Among the entries below, only the lines from the one with "Source: Supplementary Movie 3" through the one with "Frame 1117 of 1120" are wanted, reproduced exactly. Pictures are not wanted.

----

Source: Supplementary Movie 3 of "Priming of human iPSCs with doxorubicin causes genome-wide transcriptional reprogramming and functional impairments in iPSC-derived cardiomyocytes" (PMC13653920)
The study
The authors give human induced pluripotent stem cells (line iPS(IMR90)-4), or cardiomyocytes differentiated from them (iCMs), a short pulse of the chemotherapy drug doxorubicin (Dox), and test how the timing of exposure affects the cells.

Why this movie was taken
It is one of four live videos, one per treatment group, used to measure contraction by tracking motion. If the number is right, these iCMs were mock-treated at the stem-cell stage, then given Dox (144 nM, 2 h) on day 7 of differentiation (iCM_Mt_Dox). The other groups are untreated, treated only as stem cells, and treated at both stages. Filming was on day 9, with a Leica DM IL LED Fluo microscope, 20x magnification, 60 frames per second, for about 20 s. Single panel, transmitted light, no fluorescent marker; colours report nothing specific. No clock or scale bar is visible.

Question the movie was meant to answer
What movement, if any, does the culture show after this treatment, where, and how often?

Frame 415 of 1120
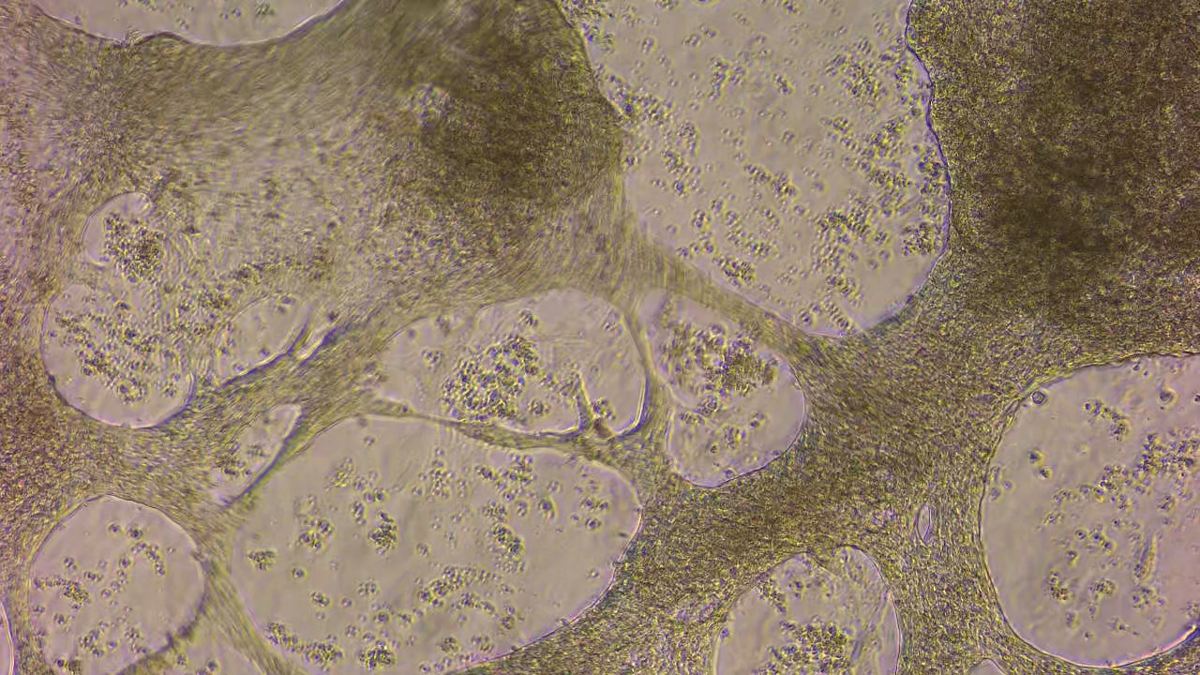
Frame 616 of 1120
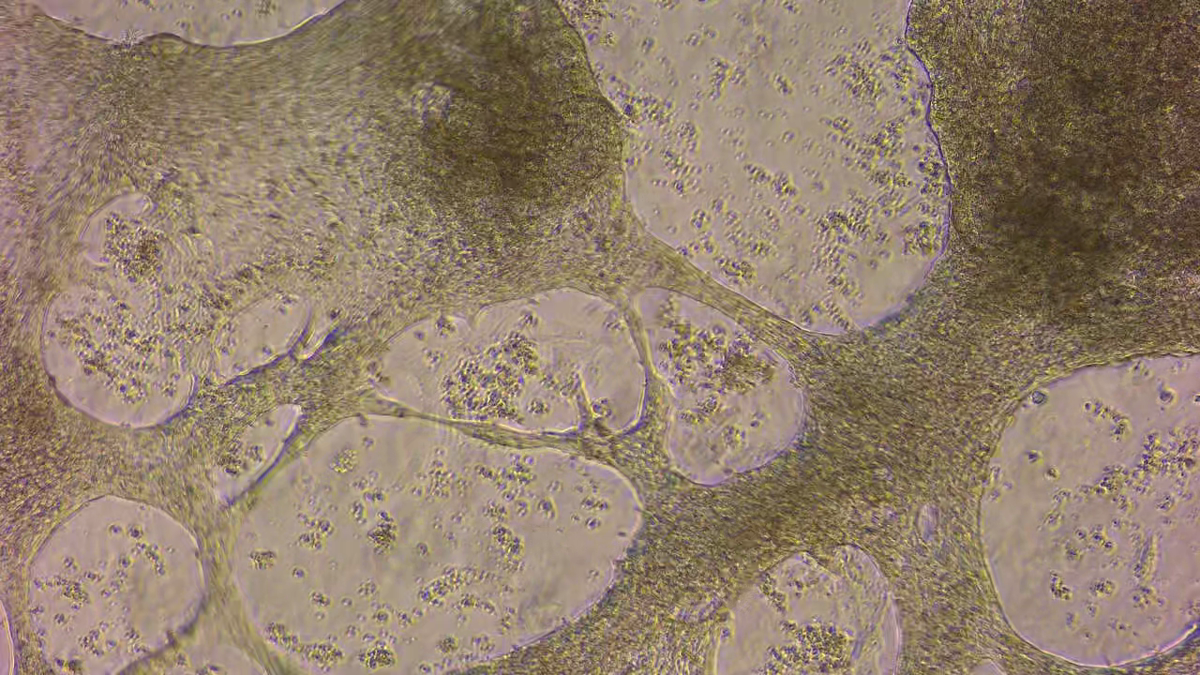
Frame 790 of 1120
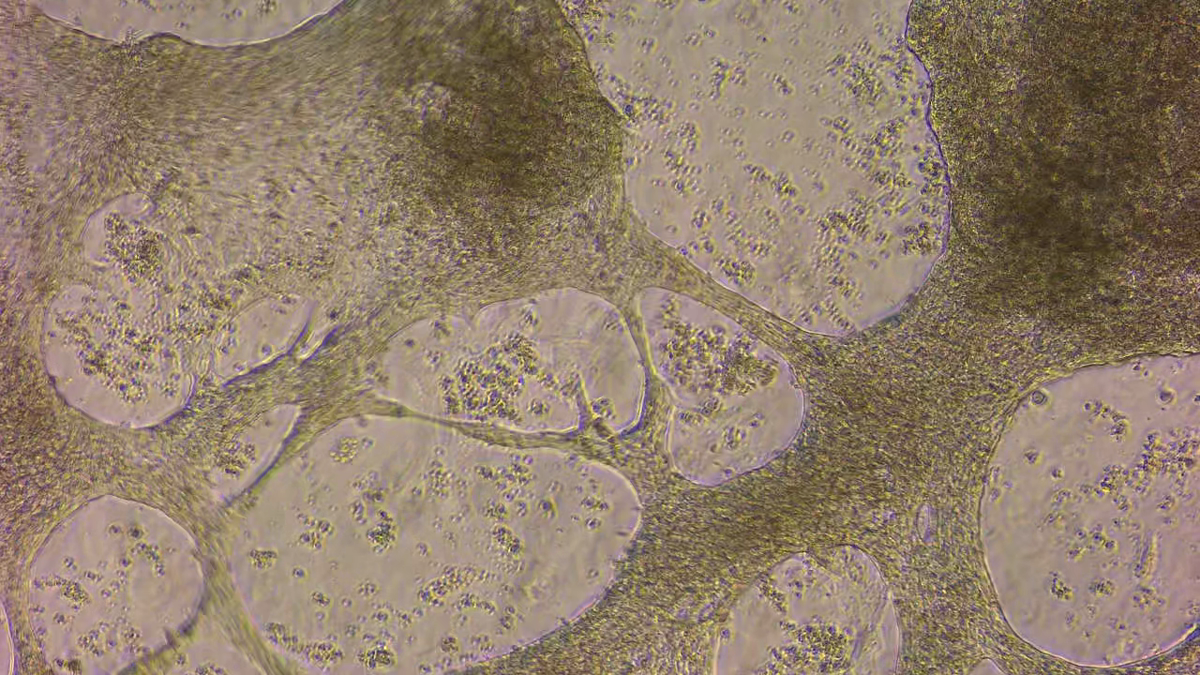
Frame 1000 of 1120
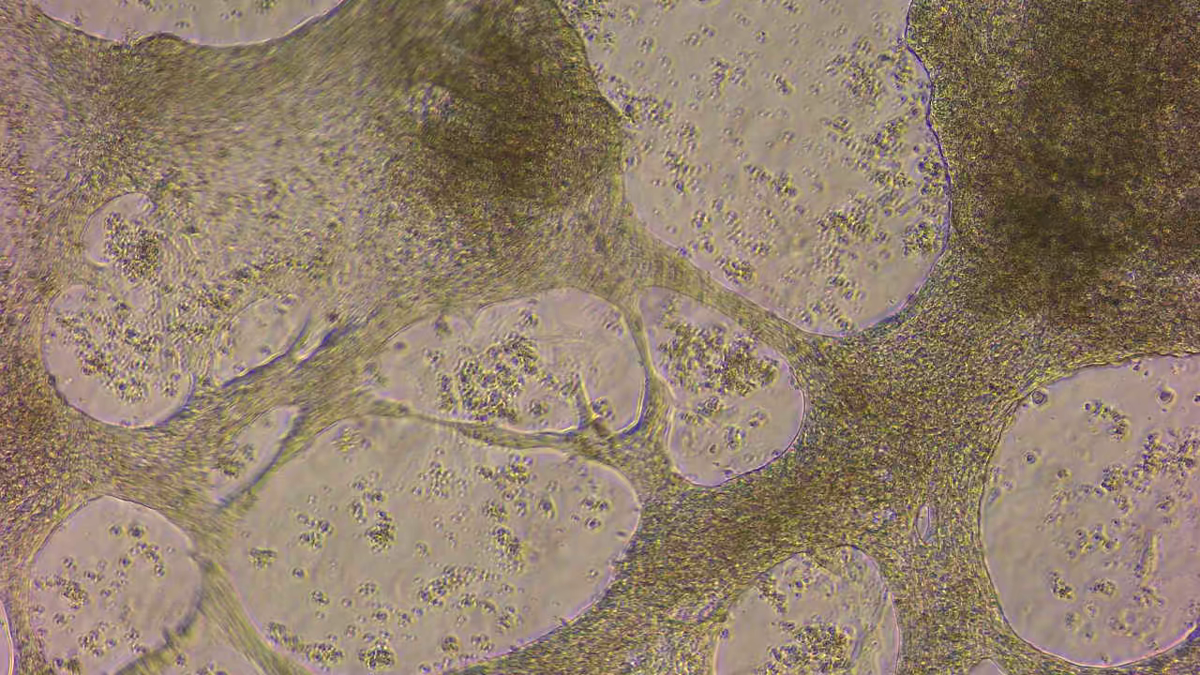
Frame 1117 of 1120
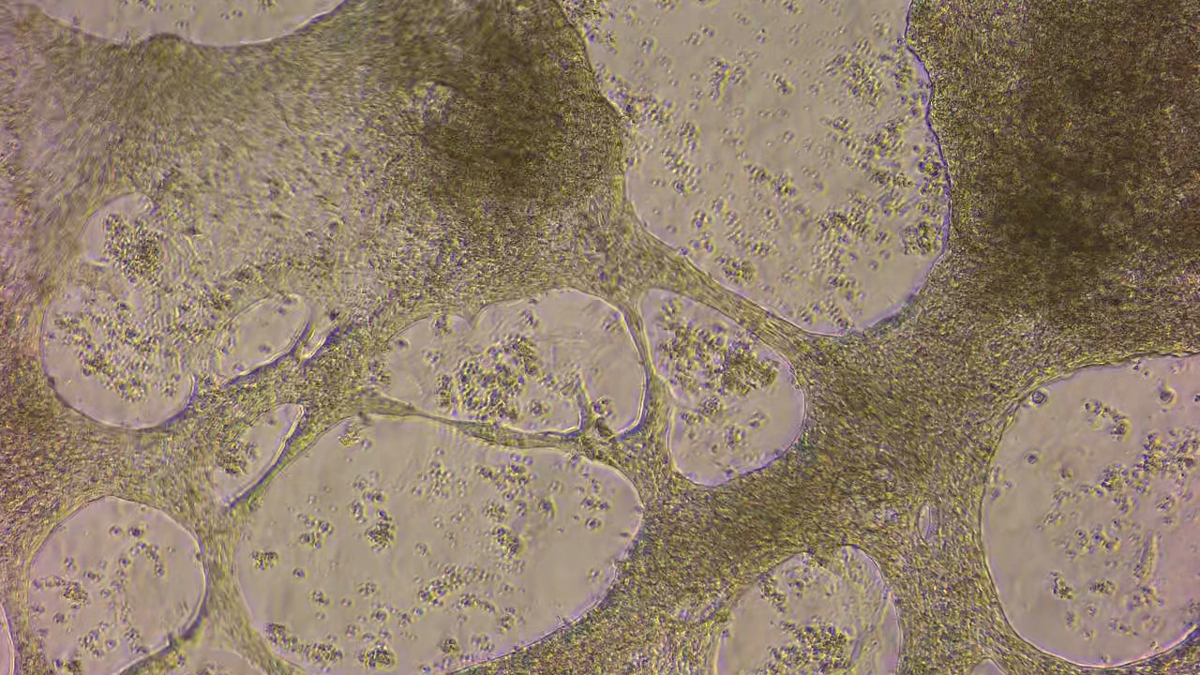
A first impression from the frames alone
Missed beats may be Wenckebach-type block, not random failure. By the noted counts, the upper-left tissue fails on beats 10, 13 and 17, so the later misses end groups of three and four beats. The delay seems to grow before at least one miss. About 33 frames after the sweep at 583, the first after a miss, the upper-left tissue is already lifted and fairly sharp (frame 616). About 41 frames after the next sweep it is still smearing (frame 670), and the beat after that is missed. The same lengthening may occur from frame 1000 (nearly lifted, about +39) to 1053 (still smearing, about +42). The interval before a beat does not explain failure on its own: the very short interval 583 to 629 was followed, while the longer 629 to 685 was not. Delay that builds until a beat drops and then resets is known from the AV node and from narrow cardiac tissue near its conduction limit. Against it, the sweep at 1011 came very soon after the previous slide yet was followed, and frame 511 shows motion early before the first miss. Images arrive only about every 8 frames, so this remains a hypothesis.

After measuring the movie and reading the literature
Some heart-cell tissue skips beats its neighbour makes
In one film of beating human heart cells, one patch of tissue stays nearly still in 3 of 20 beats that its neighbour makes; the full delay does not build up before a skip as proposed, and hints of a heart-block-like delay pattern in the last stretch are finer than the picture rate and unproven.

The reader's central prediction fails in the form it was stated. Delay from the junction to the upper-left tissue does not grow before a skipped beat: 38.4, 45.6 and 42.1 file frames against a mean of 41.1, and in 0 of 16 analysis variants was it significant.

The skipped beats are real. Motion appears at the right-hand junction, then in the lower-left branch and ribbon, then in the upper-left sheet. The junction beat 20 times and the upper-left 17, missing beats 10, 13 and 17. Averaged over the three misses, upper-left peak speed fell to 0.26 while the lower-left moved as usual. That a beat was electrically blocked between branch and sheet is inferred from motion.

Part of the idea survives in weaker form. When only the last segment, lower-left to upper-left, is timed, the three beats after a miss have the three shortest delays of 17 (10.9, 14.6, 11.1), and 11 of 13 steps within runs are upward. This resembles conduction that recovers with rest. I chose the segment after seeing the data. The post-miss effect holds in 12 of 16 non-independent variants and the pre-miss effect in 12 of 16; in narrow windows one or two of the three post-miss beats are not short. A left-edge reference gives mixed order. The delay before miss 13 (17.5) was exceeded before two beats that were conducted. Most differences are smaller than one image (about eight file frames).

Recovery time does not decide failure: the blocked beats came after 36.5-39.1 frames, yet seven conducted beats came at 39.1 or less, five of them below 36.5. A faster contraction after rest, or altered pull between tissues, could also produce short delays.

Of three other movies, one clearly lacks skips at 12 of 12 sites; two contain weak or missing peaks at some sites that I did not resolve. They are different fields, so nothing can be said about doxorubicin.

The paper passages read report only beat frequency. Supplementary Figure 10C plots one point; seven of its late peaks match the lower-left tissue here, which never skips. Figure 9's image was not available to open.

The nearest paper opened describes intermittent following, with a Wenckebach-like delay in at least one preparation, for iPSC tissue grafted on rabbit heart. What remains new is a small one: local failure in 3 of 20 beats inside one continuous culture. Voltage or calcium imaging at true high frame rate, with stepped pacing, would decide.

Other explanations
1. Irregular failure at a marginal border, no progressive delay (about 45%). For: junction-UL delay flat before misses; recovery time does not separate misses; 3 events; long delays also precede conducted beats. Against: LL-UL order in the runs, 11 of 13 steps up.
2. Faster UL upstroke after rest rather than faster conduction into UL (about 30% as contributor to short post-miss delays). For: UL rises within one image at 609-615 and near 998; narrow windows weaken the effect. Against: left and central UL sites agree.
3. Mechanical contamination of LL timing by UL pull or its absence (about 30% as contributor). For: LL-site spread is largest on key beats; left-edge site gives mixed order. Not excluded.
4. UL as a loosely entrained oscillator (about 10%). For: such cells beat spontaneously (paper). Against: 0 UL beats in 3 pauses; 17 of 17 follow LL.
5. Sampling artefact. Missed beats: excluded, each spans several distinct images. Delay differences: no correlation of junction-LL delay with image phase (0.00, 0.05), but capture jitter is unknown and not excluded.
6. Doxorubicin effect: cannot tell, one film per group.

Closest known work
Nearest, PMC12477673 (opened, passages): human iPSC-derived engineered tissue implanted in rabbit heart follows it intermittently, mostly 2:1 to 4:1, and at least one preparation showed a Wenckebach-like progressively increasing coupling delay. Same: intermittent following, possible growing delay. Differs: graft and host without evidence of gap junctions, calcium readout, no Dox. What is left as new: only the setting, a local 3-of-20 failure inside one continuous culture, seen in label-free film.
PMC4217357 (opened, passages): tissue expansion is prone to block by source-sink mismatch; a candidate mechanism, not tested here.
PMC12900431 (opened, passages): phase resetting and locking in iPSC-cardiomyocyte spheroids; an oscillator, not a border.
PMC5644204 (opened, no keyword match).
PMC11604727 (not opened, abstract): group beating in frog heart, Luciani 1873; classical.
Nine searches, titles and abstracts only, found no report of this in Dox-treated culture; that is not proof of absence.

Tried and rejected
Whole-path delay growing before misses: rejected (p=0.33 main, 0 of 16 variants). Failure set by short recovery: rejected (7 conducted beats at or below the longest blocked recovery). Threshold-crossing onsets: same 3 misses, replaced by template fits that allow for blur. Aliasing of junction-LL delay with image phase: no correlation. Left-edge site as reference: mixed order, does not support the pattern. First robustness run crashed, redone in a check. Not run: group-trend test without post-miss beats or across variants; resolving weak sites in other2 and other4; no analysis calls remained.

----

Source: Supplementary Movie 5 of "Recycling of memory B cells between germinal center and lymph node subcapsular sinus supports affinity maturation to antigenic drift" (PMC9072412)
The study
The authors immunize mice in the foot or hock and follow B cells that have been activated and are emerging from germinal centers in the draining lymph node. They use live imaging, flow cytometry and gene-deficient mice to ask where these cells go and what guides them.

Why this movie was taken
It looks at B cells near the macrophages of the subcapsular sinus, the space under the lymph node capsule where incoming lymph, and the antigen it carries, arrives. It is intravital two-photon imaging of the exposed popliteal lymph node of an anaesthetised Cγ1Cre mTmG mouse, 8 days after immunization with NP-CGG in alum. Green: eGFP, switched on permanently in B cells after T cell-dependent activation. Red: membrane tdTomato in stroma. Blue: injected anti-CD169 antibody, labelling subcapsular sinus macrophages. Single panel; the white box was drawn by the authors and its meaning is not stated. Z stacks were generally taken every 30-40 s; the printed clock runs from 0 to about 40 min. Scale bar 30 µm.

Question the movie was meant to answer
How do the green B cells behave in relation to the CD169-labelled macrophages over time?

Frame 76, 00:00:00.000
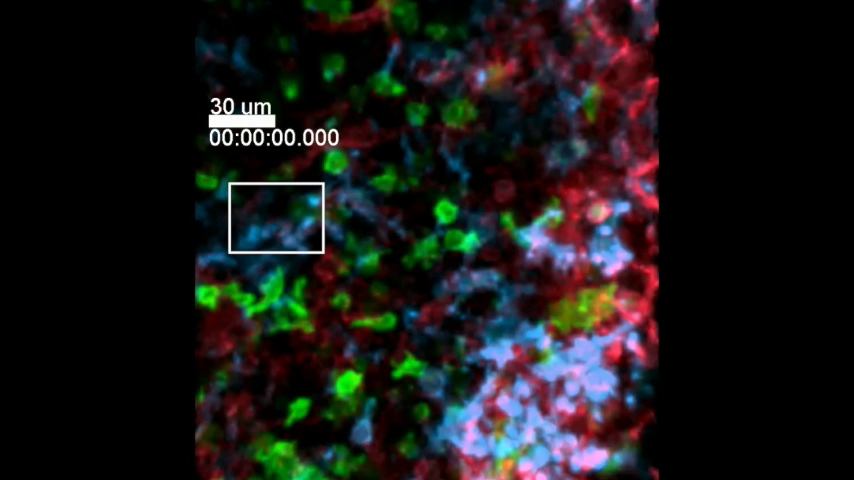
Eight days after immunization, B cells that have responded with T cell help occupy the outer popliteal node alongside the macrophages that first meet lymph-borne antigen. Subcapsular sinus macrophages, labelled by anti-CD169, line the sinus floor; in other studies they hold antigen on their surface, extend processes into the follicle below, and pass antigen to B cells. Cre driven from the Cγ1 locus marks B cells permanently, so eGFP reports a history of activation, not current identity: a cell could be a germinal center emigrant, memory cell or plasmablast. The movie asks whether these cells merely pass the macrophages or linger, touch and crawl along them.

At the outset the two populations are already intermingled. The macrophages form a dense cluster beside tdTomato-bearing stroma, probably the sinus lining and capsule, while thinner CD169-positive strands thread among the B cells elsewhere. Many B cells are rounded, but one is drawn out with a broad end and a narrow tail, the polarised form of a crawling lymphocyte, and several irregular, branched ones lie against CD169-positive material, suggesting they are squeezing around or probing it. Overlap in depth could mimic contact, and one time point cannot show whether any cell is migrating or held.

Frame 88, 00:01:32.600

----

Exercise answer »
Source: Supplementary Movie 3 of "Priming of human iPSCs with doxorubicin causes genome-wide transcriptional reprogramming and functional impairments in iPSC-derived cardiomyocytes" (PMC13653920)
The study
The authors give human induced pluripotent stem cells (line iPS(IMR90)-4), or cardiomyocytes differentiated from them (iCMs), a short pulse of the chemotherapy drug doxorubicin (Dox), and test how the timing of exposure affects the cells.

Why this movie was taken
It is one of four live videos, one per treatment group, used to measure contraction by tracking motion. If the number is right, these iCMs were mock-treated at the stem-cell stage, then given Dox (144 nM, 2 h) on day 7 of differentiation (iCM_Mt_Dox). The other groups are untreated, treated only as stem cells, and treated at both stages. Filming was on day 9, with a Leica DM IL LED Fluo microscope, 20x magnification, 60 frames per second, for about 20 s. Single panel, transmitted light, no fluorescent marker; colours report nothing specific. No clock or scale bar is visible.

Question the movie was meant to answer
What movement, if any, does the culture show after this treatment, where, and how often?

Frame 415 of 1120
Frame 616 of 1120
Frame 790 of 1120
Frame 1000 of 1120
Frame 1117 of 1120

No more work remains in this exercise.